#### What you are asked to do
Across all entries below, how many lines include "runs"? Only the number, please.

--- Excerpted records Enclosed Below ---

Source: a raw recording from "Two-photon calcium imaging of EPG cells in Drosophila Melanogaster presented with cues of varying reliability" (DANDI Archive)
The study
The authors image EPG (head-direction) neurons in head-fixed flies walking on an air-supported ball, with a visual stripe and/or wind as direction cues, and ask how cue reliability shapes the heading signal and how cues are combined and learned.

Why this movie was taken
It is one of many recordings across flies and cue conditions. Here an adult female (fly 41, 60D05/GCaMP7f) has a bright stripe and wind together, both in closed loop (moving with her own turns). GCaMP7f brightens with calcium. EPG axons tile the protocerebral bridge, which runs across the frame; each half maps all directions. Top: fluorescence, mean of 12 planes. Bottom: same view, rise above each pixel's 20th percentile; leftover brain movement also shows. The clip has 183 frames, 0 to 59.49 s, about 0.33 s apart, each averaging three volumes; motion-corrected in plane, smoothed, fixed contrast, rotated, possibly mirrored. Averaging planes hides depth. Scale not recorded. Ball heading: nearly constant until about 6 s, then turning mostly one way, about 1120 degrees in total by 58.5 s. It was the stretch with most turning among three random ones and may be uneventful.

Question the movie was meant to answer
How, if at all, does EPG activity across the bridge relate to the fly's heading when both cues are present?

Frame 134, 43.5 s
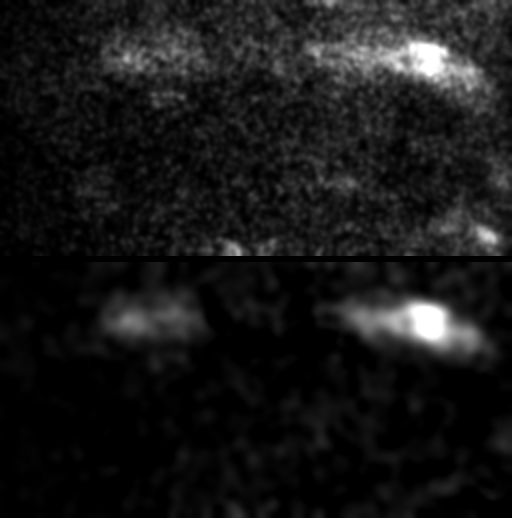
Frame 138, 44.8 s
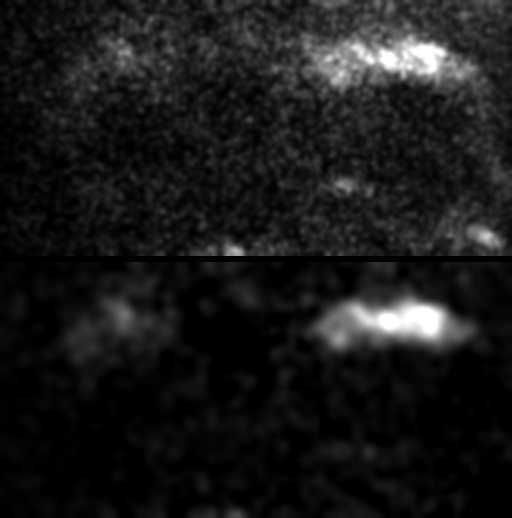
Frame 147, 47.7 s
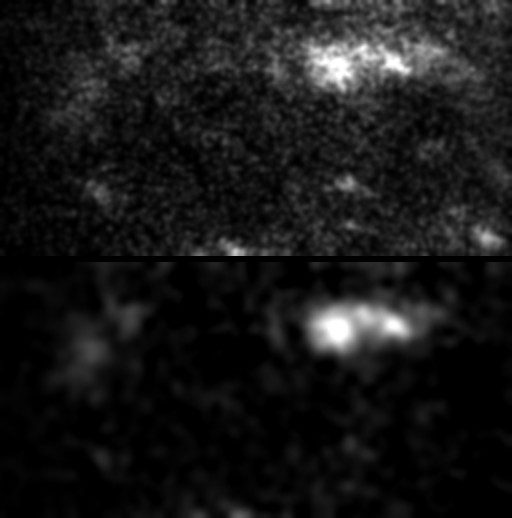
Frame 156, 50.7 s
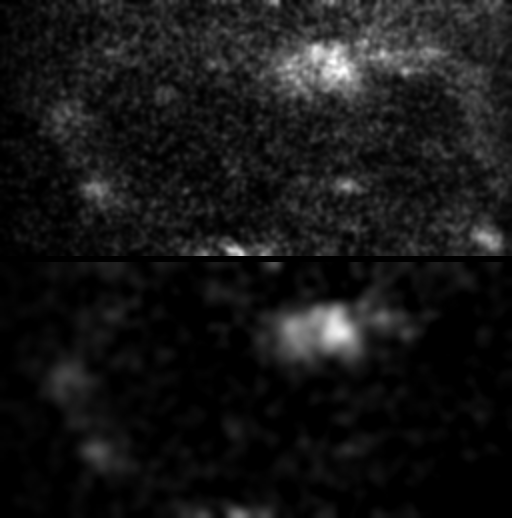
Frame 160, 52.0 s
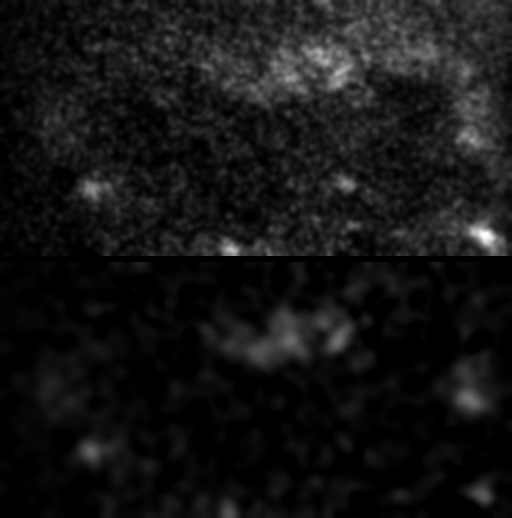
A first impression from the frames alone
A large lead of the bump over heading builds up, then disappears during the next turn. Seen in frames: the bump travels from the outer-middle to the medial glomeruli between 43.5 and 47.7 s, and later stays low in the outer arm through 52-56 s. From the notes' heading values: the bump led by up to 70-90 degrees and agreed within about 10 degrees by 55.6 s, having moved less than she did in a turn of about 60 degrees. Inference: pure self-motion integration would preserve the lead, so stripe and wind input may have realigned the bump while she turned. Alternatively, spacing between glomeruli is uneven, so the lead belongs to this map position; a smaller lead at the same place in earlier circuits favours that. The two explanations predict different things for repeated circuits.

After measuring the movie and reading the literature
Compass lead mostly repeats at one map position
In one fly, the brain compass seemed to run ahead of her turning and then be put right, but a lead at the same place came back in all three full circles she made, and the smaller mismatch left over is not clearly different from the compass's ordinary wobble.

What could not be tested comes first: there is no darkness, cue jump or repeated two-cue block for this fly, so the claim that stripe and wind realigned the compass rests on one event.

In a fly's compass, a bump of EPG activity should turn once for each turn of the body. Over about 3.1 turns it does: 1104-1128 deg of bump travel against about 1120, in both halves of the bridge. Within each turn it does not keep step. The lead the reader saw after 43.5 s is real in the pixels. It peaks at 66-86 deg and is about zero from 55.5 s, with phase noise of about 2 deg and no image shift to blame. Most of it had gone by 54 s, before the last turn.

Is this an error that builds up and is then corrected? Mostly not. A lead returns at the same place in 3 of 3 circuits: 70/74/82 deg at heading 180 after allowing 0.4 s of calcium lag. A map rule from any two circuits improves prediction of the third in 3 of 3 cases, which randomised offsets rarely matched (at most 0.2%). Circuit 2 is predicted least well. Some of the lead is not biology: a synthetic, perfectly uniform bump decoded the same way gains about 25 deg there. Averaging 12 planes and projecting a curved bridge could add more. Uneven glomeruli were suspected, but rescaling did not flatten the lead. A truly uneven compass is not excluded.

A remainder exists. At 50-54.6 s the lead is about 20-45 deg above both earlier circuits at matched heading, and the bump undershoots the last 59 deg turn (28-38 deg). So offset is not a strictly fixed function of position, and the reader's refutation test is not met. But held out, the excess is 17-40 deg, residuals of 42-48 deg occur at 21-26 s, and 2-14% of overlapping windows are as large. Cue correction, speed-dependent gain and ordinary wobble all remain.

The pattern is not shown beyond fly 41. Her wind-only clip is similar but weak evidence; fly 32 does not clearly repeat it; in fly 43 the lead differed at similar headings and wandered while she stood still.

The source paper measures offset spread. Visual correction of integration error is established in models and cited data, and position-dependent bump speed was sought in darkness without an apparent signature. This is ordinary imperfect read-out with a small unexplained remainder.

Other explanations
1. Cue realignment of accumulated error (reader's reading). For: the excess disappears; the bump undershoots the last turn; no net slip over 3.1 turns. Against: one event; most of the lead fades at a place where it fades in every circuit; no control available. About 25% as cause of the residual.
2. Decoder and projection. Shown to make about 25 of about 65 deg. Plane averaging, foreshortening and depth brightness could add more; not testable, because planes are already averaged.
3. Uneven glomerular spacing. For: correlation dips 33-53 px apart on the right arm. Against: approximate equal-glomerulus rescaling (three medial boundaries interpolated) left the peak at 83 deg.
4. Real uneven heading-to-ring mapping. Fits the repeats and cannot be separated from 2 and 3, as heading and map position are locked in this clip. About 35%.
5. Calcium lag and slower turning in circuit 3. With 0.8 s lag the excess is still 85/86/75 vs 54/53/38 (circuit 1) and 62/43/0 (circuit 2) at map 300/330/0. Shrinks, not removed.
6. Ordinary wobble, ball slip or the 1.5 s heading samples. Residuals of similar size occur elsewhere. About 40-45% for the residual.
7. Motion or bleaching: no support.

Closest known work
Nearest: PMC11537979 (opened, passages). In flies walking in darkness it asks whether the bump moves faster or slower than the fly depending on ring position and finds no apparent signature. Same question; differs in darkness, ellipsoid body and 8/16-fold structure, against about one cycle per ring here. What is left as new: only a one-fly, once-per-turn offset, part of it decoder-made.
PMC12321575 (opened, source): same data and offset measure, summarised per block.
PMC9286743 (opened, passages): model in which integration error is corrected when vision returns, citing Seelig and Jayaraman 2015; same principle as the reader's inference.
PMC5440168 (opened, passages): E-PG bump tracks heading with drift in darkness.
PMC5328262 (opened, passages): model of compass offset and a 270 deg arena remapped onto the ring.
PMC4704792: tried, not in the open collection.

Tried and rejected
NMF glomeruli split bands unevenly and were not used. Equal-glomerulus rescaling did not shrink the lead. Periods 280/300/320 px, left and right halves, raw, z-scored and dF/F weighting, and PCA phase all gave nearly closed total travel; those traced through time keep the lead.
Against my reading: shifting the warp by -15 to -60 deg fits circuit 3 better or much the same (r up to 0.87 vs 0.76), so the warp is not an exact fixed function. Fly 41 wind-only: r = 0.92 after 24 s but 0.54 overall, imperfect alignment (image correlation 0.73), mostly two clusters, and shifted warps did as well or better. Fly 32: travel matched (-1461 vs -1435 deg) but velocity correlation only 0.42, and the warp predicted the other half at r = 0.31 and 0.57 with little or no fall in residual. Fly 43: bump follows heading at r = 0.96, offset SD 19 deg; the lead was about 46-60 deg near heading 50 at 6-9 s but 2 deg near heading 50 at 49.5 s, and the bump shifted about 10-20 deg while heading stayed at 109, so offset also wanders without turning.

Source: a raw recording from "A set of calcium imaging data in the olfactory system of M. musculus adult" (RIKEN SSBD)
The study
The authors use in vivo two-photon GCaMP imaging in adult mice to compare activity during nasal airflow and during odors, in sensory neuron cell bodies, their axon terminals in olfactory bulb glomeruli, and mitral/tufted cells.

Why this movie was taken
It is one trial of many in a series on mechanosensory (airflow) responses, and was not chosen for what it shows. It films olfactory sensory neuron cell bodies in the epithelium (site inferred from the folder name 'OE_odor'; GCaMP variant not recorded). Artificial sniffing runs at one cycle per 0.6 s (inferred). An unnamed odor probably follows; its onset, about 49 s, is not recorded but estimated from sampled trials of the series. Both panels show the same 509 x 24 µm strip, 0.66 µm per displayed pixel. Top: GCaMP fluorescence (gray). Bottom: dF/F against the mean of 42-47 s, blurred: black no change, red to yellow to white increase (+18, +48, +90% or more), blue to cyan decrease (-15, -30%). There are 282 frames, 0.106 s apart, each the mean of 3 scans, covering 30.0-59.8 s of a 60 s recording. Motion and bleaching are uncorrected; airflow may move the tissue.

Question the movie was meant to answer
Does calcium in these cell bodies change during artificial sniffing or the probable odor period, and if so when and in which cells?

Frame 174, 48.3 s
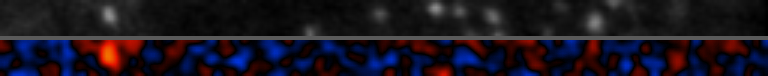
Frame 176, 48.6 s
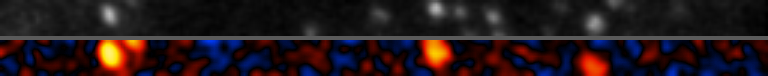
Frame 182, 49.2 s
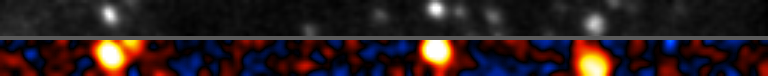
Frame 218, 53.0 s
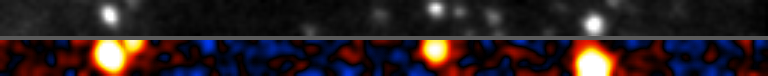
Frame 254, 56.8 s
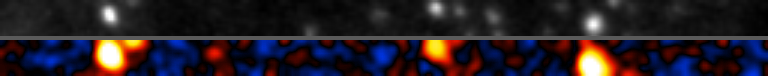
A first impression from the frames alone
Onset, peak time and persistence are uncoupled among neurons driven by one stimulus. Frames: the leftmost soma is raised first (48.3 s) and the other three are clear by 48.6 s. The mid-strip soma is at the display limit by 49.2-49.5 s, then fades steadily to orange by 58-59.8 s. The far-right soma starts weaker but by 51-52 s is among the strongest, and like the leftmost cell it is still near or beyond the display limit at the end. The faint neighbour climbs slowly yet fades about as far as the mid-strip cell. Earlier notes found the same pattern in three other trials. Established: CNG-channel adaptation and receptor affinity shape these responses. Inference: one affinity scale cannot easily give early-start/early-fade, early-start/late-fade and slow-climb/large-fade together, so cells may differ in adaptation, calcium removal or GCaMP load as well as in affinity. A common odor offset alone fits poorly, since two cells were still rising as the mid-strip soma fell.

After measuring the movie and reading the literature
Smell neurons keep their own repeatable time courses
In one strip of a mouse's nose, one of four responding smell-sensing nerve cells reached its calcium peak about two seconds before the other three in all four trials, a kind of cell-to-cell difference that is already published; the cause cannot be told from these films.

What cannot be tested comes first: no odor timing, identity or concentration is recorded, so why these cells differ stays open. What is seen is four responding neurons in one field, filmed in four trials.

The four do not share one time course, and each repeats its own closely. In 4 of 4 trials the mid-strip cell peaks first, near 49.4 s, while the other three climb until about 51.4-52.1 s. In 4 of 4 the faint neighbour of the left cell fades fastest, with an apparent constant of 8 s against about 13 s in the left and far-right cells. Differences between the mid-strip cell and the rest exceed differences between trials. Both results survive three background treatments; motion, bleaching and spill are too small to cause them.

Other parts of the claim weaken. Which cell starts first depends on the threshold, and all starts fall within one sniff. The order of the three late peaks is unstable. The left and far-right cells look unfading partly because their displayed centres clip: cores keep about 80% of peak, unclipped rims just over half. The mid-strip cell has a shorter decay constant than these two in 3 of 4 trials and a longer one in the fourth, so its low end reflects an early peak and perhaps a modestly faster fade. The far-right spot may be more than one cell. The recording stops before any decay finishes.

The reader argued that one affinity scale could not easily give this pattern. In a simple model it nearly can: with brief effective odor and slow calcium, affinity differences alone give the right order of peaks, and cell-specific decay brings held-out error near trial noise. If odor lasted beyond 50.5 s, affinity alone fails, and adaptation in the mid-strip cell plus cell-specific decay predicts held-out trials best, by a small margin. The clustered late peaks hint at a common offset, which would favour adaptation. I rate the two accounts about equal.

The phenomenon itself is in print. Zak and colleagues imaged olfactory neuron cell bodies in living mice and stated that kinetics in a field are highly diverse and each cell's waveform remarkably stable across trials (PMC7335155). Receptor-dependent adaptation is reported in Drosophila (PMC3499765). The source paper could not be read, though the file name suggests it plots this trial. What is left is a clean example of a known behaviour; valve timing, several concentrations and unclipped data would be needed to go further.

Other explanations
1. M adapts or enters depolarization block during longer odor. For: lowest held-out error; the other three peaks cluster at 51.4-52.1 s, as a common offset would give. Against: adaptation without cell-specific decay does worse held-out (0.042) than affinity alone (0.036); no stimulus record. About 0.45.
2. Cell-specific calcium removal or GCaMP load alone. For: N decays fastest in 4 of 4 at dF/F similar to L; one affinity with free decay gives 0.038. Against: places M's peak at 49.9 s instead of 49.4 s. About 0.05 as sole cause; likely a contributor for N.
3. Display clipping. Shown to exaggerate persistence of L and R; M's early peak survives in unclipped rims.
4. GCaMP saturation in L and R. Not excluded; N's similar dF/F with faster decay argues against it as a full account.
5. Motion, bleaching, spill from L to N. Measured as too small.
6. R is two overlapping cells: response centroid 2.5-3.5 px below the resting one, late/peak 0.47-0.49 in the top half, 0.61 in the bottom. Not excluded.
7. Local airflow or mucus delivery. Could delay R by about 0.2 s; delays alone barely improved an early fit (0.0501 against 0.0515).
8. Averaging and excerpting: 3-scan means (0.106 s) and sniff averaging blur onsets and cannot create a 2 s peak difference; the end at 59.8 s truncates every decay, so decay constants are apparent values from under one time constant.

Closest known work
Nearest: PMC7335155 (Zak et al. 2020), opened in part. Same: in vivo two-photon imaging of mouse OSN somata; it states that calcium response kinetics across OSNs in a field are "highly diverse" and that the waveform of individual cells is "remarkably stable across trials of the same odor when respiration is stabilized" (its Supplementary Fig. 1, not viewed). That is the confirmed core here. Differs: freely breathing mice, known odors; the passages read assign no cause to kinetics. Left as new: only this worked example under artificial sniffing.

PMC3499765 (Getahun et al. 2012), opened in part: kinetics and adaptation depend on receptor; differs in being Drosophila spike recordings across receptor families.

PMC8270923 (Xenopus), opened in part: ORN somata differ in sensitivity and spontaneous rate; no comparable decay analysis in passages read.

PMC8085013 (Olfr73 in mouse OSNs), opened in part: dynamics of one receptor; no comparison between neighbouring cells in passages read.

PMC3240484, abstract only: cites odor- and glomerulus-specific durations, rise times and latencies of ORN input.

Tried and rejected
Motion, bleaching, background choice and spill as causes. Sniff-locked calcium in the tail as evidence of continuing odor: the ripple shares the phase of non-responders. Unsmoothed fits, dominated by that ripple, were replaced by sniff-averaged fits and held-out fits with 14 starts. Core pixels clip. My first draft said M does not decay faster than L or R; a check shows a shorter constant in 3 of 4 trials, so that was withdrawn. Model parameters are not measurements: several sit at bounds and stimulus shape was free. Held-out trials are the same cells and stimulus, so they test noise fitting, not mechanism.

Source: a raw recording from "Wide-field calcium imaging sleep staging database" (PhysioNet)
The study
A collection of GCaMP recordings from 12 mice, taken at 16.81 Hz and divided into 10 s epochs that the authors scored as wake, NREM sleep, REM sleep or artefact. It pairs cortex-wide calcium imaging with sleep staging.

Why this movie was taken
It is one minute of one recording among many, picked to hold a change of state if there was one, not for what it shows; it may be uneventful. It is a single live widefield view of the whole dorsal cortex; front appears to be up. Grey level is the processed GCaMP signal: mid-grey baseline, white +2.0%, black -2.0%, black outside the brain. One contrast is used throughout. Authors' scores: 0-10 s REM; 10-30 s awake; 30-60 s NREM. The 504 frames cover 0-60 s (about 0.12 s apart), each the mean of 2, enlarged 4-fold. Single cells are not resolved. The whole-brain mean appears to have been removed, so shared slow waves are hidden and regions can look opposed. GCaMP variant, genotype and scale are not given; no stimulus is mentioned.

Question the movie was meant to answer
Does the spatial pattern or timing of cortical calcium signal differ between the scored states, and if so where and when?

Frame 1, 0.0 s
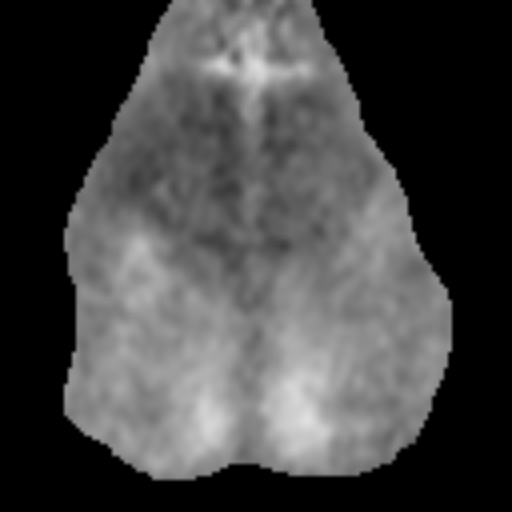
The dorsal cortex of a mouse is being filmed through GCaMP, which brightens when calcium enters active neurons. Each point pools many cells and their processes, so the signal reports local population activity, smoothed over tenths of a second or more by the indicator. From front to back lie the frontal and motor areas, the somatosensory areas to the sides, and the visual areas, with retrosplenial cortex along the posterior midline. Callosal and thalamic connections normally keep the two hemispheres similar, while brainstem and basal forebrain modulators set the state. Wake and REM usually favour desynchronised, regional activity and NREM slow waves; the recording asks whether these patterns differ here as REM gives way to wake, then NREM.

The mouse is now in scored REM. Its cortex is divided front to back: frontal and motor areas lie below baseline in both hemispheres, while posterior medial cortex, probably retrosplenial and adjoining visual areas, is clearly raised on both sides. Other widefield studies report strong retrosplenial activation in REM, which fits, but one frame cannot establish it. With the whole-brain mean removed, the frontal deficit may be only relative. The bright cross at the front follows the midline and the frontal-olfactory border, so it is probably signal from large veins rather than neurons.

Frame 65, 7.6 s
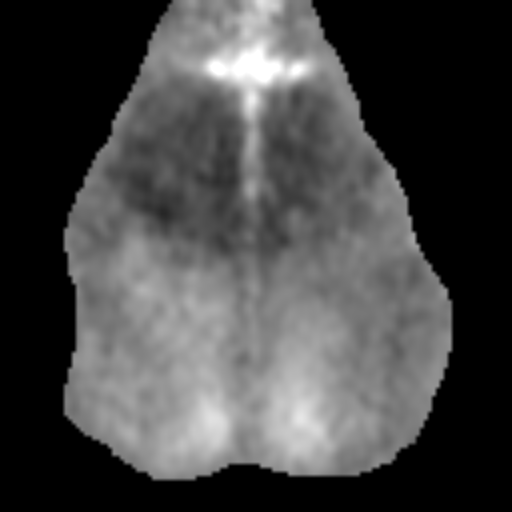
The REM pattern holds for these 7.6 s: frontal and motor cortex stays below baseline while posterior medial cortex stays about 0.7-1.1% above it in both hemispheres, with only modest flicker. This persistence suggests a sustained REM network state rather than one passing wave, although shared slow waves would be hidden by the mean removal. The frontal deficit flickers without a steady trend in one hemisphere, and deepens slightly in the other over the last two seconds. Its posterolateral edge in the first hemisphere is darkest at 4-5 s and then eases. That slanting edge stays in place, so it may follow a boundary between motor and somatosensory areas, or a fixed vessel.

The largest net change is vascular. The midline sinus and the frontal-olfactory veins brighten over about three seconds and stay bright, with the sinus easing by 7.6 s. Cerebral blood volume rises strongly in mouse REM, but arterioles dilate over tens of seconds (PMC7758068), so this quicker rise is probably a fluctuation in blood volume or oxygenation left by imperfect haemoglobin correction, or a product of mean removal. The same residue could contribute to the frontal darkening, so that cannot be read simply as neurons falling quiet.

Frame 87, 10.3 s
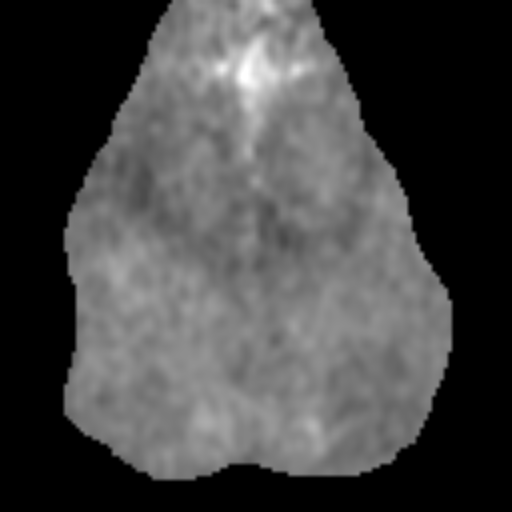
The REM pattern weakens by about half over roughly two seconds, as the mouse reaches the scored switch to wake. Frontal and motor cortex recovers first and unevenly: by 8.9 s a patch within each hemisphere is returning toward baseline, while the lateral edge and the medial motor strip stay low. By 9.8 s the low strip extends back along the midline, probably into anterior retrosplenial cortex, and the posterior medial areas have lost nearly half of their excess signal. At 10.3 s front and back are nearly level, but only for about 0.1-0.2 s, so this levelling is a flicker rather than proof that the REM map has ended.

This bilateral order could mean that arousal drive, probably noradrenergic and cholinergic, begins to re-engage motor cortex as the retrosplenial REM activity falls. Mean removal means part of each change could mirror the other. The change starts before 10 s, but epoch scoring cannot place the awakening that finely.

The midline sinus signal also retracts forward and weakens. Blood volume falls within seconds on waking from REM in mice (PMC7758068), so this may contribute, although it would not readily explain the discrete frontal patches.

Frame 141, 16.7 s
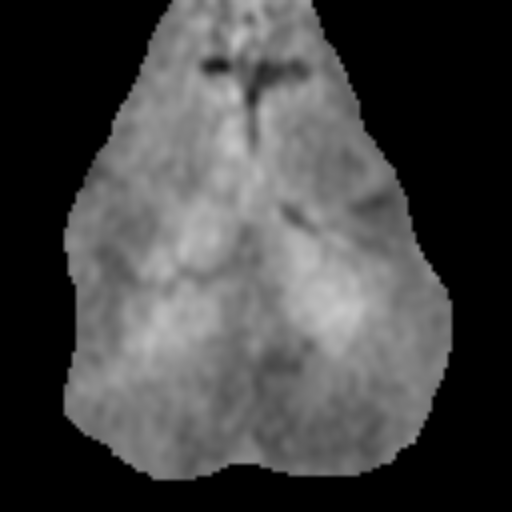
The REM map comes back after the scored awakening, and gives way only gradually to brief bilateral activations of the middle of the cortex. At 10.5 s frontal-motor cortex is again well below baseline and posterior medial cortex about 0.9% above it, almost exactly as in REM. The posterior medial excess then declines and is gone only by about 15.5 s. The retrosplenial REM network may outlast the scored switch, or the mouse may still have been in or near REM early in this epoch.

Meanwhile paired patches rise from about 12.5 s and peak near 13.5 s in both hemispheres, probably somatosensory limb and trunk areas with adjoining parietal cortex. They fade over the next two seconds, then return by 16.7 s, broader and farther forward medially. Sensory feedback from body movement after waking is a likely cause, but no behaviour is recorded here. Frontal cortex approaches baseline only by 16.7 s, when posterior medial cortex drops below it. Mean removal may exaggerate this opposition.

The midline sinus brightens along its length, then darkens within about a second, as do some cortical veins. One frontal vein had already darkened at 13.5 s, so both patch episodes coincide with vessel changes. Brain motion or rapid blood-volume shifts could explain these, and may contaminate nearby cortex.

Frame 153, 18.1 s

--- End of Enclosed Excerpted records ---

#### Completed task
2